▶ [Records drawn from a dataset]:
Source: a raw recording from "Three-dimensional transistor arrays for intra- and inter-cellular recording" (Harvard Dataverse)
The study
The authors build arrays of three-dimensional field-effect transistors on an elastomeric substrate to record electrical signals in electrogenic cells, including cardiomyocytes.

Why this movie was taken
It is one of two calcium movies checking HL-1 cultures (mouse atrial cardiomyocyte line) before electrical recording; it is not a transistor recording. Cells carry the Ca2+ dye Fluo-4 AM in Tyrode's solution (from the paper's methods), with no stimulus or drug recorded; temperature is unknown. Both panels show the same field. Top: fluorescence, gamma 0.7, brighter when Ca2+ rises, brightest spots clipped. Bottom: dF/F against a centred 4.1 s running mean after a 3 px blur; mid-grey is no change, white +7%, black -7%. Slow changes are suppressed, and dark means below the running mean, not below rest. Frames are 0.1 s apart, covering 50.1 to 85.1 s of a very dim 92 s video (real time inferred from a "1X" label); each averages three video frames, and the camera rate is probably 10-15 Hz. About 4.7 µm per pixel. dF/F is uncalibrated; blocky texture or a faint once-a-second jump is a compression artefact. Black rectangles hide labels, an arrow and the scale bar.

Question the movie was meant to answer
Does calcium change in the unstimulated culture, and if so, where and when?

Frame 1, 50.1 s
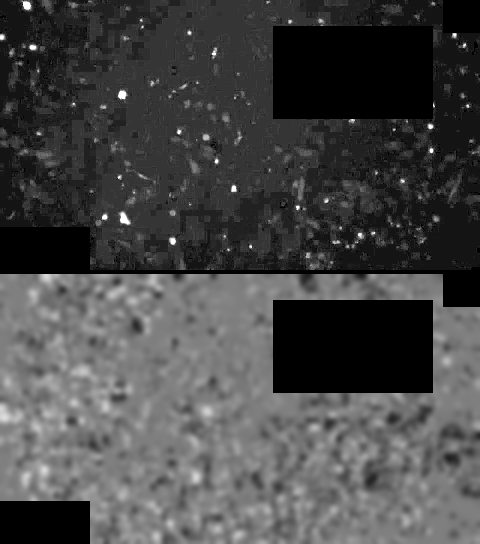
This culture is a sheet of HL-1 atrial muscle cells, about 2.3 mm by 1.3 mm of it in view, loaded with Fluo-4 so that rising cytosolic Ca2+ makes each cell brighter. In HL-1 cells generally, some cells depolarise spontaneously. The action potential opens L-type Ca2+ channels, and the entering Ca2+ releases more from the sarcoplasmic reticulum through ryanodine receptors. SERCA and the Na+/Ca2+ exchanger then clear it, while gap junctions pass the depolarisation to neighbours, so a well-coupled sheet fires as a travelling wave. With no recorded stimulus, the movie asks whether this culture generates such activity by itself, where it begins and how far it spreads.

At this moment no sheet-wide Ca2+ transient or wavefront is evident: the dF/F is a patchwork of small light and dark spots. Light spots are somewhat commoner on the left and dark ones at the lower right, which could hint at regional differences in timing, but one frame cannot separate that from noise in so dim a recording. Dark cells may be between transients or just before a rise. The brightest compact spots in the fluorescence are probably rounded, heavily loaded or Ca2+-overloaded cells, or debris; their steady brightness alone does not show firing.

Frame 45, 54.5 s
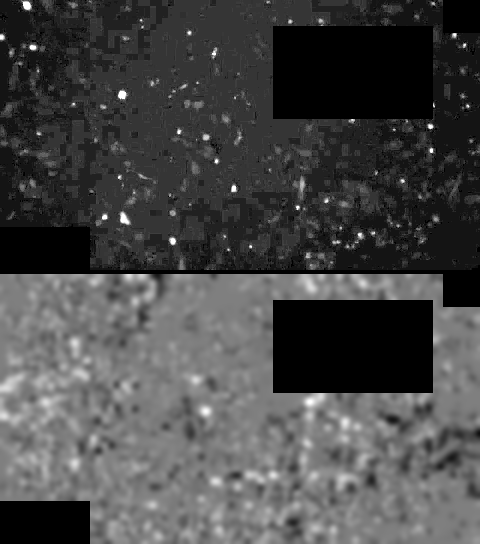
The culture is firing spontaneously, and each beat crosses the sheet from right to left. In the first, far-right cells brighten at 50.9 s, the lower middle at about 51.05 s, the central cluster and isolated upper-centre cells at 51.2 s, and the far left edge at 51.5 s. The second repeats this order at 53.25, 53.45, 53.55 and 53.85 s, about 2.4 s later. Each region goes from dark to bright within one or two frames, then falls to half its rise in about 0.6-0.9 s, as expected when an action potential triggers fast sarcoplasmic reticulum release that SERCA and the Na+/Ca2+ exchanger then clear.

The front covers roughly 2.1 mm in 0.6 s, about 3.4 mm/s. That is far too fast for Ca2+ diffusing from cell to cell and favours action potentials passed through gap junctions. The pacemaking cells probably lie at or beyond the right edge.

Now the cells are mostly between transients. Those at the far right are already dark while many on the left remain light, because the left fired last. The earlier regional hint at 50.1 s fits the same order. The smooth upper centre is probably flattened by compression rather than silent, since its few visible cells fire with both beats.

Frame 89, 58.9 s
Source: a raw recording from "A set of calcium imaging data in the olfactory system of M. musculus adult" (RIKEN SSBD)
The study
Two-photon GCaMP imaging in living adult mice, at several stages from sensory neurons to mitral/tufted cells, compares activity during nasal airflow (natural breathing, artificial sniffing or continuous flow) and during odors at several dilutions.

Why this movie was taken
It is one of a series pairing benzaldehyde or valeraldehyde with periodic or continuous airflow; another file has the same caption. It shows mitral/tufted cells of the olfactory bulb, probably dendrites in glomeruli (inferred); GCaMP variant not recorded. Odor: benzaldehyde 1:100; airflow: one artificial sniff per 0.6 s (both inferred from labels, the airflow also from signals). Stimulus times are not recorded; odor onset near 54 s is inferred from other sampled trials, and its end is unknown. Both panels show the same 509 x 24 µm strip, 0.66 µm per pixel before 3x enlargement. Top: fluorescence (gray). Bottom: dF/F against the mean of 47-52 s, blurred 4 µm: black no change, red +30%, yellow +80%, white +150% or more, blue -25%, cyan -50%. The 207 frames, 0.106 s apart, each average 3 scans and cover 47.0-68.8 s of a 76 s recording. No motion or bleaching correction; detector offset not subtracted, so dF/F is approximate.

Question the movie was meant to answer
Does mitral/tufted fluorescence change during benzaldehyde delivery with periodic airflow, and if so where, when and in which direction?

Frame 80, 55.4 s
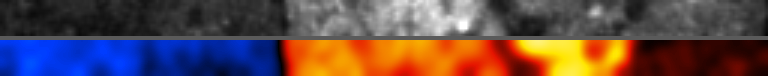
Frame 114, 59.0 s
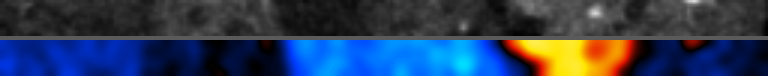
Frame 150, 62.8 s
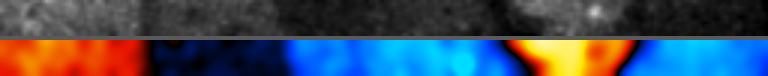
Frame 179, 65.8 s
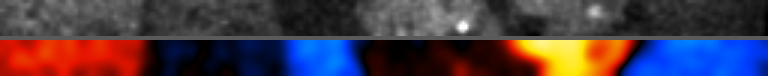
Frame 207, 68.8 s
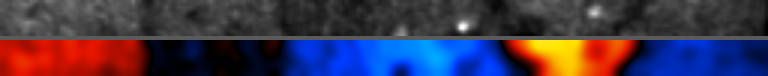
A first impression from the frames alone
Rhythmic odor response turns into a long, nearly unmodulated plateau after the presumed odor end. Seen: the gap glomerulus is near baseline before 54.7 s, then gives about ten strong sniff-locked pulses. Near 61 s it dips to about 55% for a few tenths of a second, climbs back to about 100% over roughly a second, and then sags to about 70% by 68.8 s with only weak pulsing. The kymograph shows the dip as a distinct dark band followed by a smooth plateau. Inference: the dip followed by a slow rise is not what simple calcium decay or monotonic odor washout would give, so a second process probably takes over. Candidates are persistent sensory firing, a slow output-cell or glomerular network current, or odor trapped in mucus that no longer depends on each sniff. My notes record the same plateau after benzaldehyde in continuous airflow and almost none after valeraldehyde.

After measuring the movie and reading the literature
One glomerulus stays active after odor likely ends
In one mouse's smell-processing center, one cluster of output-cell branches pulsed about ten times with benzaldehyde and then, after the odor probably stopped, stayed bright and nearly steady for at least eight seconds, in three of three benzaldehyde recordings but none of three with another odor that drove it four to six times less.

A glomerulus is a ball of nerve endings where sensory axons of one receptor type meet mitral and tufted cell dendrites. Cause cannot be tested here: there is no odor log and no sensory recording. What can be tested is the signal, and it holds in three of three benzaldehyde movies from what appears to be one field in one mouse.

One glomerulus is dark at rest and follows ten odor pulses. When the odor apparently ends, at about 60.3-60.8 s, it does not switch off. In the main movie it falls to 0.38 of its pulse height at 60.97 s, regains most of the loss in 0.3 s, then holds 0.69 and sags to 0.53 by 68.8 s. Across the three benzaldehyde movies the plateau is 0.88-0.92 of the preceding cycle mean; with valeraldehyde it is 0.08, 0.11 and 0.38, the last being a weak tail. Valeraldehyde drove this glomerulus four to six times less, so odor identity and strength are not separated. Strength alone is not enough in other glomeruli: the center with valeraldehyde in continuous airflow falls from dF/F 0.70 to 0.07.

The same pixels decay within 0.3-0.7 s between pulses, so the indicator is not simply slow. Clipping, drift and light from neighbors do not explain the plateau. Three-scan averaging is too brief to hide pulses, and they remain visible elsewhere. The plateau's end lies outside the clip.

Modulation by the continuing airflow drops six to eight fold but does not vanish. In the two periodic movies this argues against vapor lingering in the tube. It cannot do so in the continuous movie. Steady drive from benzaldehyde held in mucus, or prolonged sensory signaling, is my best guess at 45%. Against it, the left glomerulus is released almost at once. A sustained output-cell or network current is the main rival at 25%; published mitral responses outlast sensory input. Release from inhibition could help the rise but hardly creates activity in a glomerulus silent at rest.

The first reader took the dip as evidence of a second process. That is only partly supported. In continuous airflow eight of nine ordinary troughs are as deep as the dip, and in the main movie one of nine is. A skipped pulse with tonic drive behind it suffices. The rise without an odor pulse does exclude plain monotonic decay, if odor really ended then.

The record carries no paper. The likely source, recalled as Iwata and colleagues 2017, could not be opened and may plot these traces. The nearest opened paper, PMC6597857, reports prolonged output and incomplete odor clearance. What remains is this switch from pulses to a steady plateau in one glomerulus.

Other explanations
1. Output-cell or external tufted network after-activity outlasting sensory input (about 25%). For: smooth, rises after the dip; prolonged mitral excitation beyond sensory input is published (PMC6597857). Against: median mitral response there is about 1.3 s, though the prolonged component often exceeds 4 s; input was not imaged here.
2. Residual vapor in the nose line (about 15%). For: no detector; steady residue would suit continuous movie 113, and different stickiness could explain the odor difference. Against: with periodic airflow it should arrive in pulses, yet modulation drops about 6-8 fold in 2 of 2 movies. That test cannot be applied to 113.
3. Release from lateral inhibition at odor end (about 12%). For: the right glomerulus collapses at 60.65-61.2 s, just before the gap rises, and the left rises too (dF/F 0.24 at 61.5-63.5 s). Against: the gap has almost no resting activity to release, and its plateau continues while the center recovers.
4. Slow indicator decay, focus change, bleed-through, saturation, averaging (about 3%). Against: 0.3-0.7 s decay in the same pixels, rise after the dip, matching maps, small drift, repeat trials.

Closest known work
Nearest: PMC6597857 (passages read): artificial inhalation with two-photon imaging; prolonged mitral excitation outlasting any sensory input, often beyond 4 s, and brief post-odor transients attributed to incomplete clearance. Same: prolonged output, clearance concern. Left as new: in one glomerulus, pulse-following replaced at odor end by at least 8 s of nearly steady signal near its cycle mean, for one of two odors.
PMC8578712 (passages read): sniff-linked and tonic glomerular signals during odor.
PMC3578271 (passages read): transient OFF responses in juxtaglomerular cells; different cells.
PMC3610170 (passages read): sniff bursts at offset can mimic responses in awake mice; here airflow is artificial.
PMC7335155 (passages read), PMC7073388 and PMC4585128 (passages read): no matching result in the passages read. PMC10957668 and PMC6397952 (opened): no match found.
Patterson, Lagier and Carleton 2013, odor afterimage: recalled, not opened, not found. A lead that post-odor activity as such is known.

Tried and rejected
Indicator decay, saturation, drift and bleed-through. Dip as a special inhibitory event: fits a skipped pulse, absent with continuous airflow. Strong odor response alone as the cause: other strongly responding glomeruli leave no plateau. My first draft said valeraldehyde drove the gap 7-8 times less; that compared movies with different display scales. Decoded dF/F gives about 4 times (periodic) and 6 times (continuous). Phase shift of the residual modulation: first plateau peaks come about 0.25 s later than predicted, but the clock fits 0.600 or 0.610 s, so no claim. 
Averaging and excerpting: each frame averages 3 scans over 0.106 s, too short to hide 0.6 s pulses, and pulses are visible in the same frames elsewhere; the clip omits 68.8-76 s, so the plateau's end is unseen. Motion was checked through one bright spot only. Ten searches found no direct match.

▶ [Task objective]: For each line of the entries that contains the word "adult", make a copy.

▶ [Result]:
Source: a raw recording from "A set of calcium imaging data in the olfactory system of M. musculus adult" (RIKEN SSBD)
Two-photon GCaMP imaging in living adult mice, at several stages from sensory neurons to mitral/tufted cells, compares activity during nasal airflow (natural breathing, artificial sniffing or continuous flow) and during odors at several dilutions.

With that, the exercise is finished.